** Opening Entries supplied block **
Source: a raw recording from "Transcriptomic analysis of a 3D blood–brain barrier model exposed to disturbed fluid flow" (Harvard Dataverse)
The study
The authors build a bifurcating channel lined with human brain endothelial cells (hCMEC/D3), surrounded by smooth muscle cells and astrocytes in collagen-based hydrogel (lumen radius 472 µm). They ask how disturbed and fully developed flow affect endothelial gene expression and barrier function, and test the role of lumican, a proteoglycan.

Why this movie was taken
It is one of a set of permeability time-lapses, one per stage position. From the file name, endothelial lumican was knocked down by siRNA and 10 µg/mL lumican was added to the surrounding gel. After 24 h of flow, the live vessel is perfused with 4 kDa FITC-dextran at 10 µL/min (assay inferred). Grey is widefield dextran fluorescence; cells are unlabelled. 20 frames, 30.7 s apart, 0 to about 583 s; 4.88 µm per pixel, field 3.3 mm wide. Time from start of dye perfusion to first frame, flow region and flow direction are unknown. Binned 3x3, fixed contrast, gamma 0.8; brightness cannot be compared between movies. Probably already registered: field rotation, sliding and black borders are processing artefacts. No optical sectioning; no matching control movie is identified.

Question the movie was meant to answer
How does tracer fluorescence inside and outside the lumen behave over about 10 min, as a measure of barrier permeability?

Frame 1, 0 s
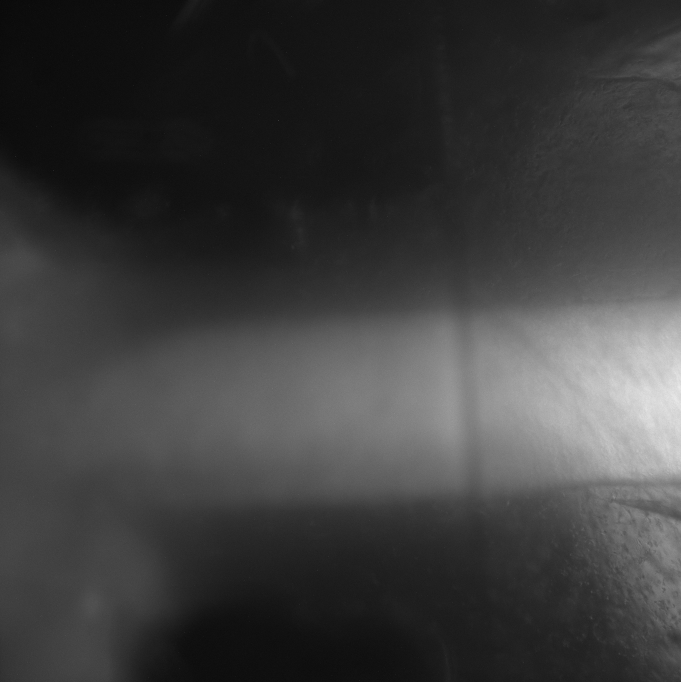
This engineered vessel models the blood-brain barrier: a monolayer of human brain endothelial cells lines a channel in collagen-based gel, with smooth muscle cells and astrocytes around it. Normally, tight junctions between endothelial cells restrict paracellular passage, and the supporting cells and matrix help maintain them. A 4 kDa dextran is small enough to report modest junctional leakiness; once across, it should spread through the gel by diffusion. Here the endothelium has reduced lumican, a matrix proteoglycan, while the gel contains added lumican, so the assay probes whether lumican supplied from outside accompanies a tight or leaky barrier.

The lumen already carries tracer, forming a bright band about 0.9 mm across, close to the expected 944 µm diameter. Much of the flanking gel is far darker, so dextran is not evenly distributed between vessel and matrix. However, the signal is strongest at one end of the vessel and fades toward the other, where it merges with a broad, dim glow that may be a branch region, tracer outside the lumen or out-of-focus light. Gel beside the bright end also glows, possibly from earlier leakage or scattered lumen light. Without optical sectioning, this single frame cannot establish permeability; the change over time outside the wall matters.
** Closing Entries supplied block **
(Problem) Only the pictures are to be dropped; the rest of the material above must be duplicated exactly.

(Final answer)
Source: a raw recording from "Transcriptomic analysis of a 3D blood–brain barrier model exposed to disturbed fluid flow" (Harvard Dataverse)
The study
The authors build a bifurcating channel lined with human brain endothelial cells (hCMEC/D3), surrounded by smooth muscle cells and astrocytes in collagen-based hydrogel (lumen radius 472 µm). They ask how disturbed and fully developed flow affect endothelial gene expression and barrier function, and test the role of lumican, a proteoglycan.

Why this movie was taken
It is one of a set of permeability time-lapses, one per stage position. From the file name, endothelial lumican was knocked down by siRNA and 10 µg/mL lumican was added to the surrounding gel. After 24 h of flow, the live vessel is perfused with 4 kDa FITC-dextran at 10 µL/min (assay inferred). Grey is widefield dextran fluorescence; cells are unlabelled. 20 frames, 30.7 s apart, 0 to about 583 s; 4.88 µm per pixel, field 3.3 mm wide. Time from start of dye perfusion to first frame, flow region and flow direction are unknown. Binned 3x3, fixed contrast, gamma 0.8; brightness cannot be compared between movies. Probably already registered: field rotation, sliding and black borders are processing artefacts. No optical sectioning; no matching control movie is identified.

Question the movie was meant to answer
How does tracer fluorescence inside and outside the lumen behave over about 10 min, as a measure of barrier permeability?

Frame 1, 0 s
This engineered vessel models the blood-brain barrier: a monolayer of human brain endothelial cells lines a channel in collagen-based gel, with smooth muscle cells and astrocytes around it. Normally, tight junctions between endothelial cells restrict paracellular passage, and the supporting cells and matrix help maintain them. A 4 kDa dextran is small enough to report modest junctional leakiness; once across, it should spread through the gel by diffusion. Here the endothelium has reduced lumican, a matrix proteoglycan, while the gel contains added lumican, so the assay probes whether lumican supplied from outside accompanies a tight or leaky barrier.

The lumen already carries tracer, forming a bright band about 0.9 mm across, close to the expected 944 µm diameter. Much of the flanking gel is far darker, so dextran is not evenly distributed between vessel and matrix. However, the signal is strongest at one end of the vessel and fades toward the other, where it merges with a broad, dim glow that may be a branch region, tracer outside the lumen or out-of-focus light. Gel beside the bright end also glows, possibly from earlier leakage or scattered lumen light. Without optical sectioning, this single frame cannot establish permeability; the change over time outside the wall matters.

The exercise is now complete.